**Exercise description**
Please reproduce the entries exactly, skipping each picture.

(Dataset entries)
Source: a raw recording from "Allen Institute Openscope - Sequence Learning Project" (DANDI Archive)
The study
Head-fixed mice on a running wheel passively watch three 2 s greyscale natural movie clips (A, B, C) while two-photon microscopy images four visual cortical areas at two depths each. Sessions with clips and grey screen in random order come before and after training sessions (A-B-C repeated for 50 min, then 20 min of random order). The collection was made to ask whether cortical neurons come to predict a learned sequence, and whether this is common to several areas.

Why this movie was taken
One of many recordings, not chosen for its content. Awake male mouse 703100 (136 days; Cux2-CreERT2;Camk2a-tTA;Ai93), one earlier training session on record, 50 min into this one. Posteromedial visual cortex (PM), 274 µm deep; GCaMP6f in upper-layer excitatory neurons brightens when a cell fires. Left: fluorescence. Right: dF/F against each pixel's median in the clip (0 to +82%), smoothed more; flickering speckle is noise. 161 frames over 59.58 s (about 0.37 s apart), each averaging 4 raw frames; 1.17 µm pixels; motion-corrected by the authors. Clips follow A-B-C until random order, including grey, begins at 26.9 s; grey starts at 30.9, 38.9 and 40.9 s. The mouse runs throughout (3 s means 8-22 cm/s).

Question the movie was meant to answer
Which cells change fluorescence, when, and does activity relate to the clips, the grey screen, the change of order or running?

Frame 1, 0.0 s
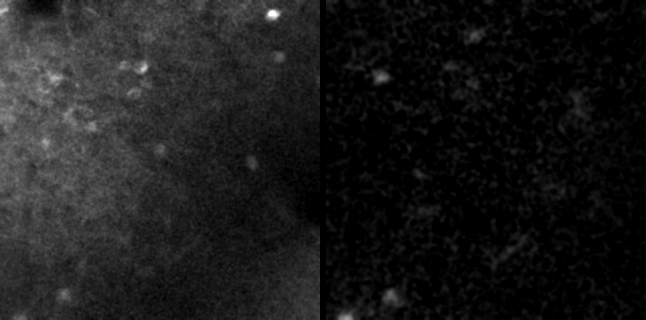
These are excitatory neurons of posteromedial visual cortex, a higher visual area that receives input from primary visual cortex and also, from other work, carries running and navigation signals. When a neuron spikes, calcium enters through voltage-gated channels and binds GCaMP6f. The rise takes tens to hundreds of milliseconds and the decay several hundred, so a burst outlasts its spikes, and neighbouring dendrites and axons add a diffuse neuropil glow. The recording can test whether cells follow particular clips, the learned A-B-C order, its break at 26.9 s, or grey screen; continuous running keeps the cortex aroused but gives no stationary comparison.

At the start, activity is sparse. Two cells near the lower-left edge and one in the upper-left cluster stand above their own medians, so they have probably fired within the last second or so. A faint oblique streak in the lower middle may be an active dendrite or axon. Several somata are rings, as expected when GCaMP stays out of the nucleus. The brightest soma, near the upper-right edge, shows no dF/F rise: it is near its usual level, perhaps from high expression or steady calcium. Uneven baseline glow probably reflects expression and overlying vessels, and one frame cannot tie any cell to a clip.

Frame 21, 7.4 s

**Task response**
Source: a raw recording from "Allen Institute Openscope - Sequence Learning Project" (DANDI Archive)
The study
Head-fixed mice on a running wheel passively watch three 2 s greyscale natural movie clips (A, B, C) while two-photon microscopy images four visual cortical areas at two depths each. Sessions with clips and grey screen in random order come before and after training sessions (A-B-C repeated for 50 min, then 20 min of random order). The collection was made to ask whether cortical neurons come to predict a learned sequence, and whether this is common to several areas.

Why this movie was taken
One of many recordings, not chosen for its content. Awake male mouse 703100 (136 days; Cux2-CreERT2;Camk2a-tTA;Ai93), one earlier training session on record, 50 min into this one. Posteromedial visual cortex (PM), 274 µm deep; GCaMP6f in upper-layer excitatory neurons brightens when a cell fires. Left: fluorescence. Right: dF/F against each pixel's median in the clip (0 to +82%), smoothed more; flickering speckle is noise. 161 frames over 59.58 s (about 0.37 s apart), each averaging 4 raw frames; 1.17 µm pixels; motion-corrected by the authors. Clips follow A-B-C until random order, including grey, begins at 26.9 s; grey starts at 30.9, 38.9 and 40.9 s. The mouse runs throughout (3 s means 8-22 cm/s).

Question the movie was meant to answer
Which cells change fluorescence, when, and does activity relate to the clips, the grey screen, the change of order or running?

Frame 1, 0.0 s
These are excitatory neurons of posteromedial visual cortex, a higher visual area that receives input from primary visual cortex and also, from other work, carries running and navigation signals. When a neuron spikes, calcium enters through voltage-gated channels and binds GCaMP6f. The rise takes tens to hundreds of milliseconds and the decay several hundred, so a burst outlasts its spikes, and neighbouring dendrites and axons add a diffuse neuropil glow. The recording can test whether cells follow particular clips, the learned A-B-C order, its break at 26.9 s, or grey screen; continuous running keeps the cortex aroused but gives no stationary comparison.

At the start, activity is sparse. Two cells near the lower-left edge and one in the upper-left cluster stand above their own medians, so they have probably fired within the last second or so. A faint oblique streak in the lower middle may be an active dendrite or axon. Several somata are rings, as expected when GCaMP stays out of the nucleus. The brightest soma, near the upper-right edge, shows no dF/F rise: it is near its usual level, perhaps from high expression or steady calcium. Uneven baseline glow probably reflects expression and overlying vessels, and one frame cannot tie any cell to a clip.

Frame 21, 7.4 s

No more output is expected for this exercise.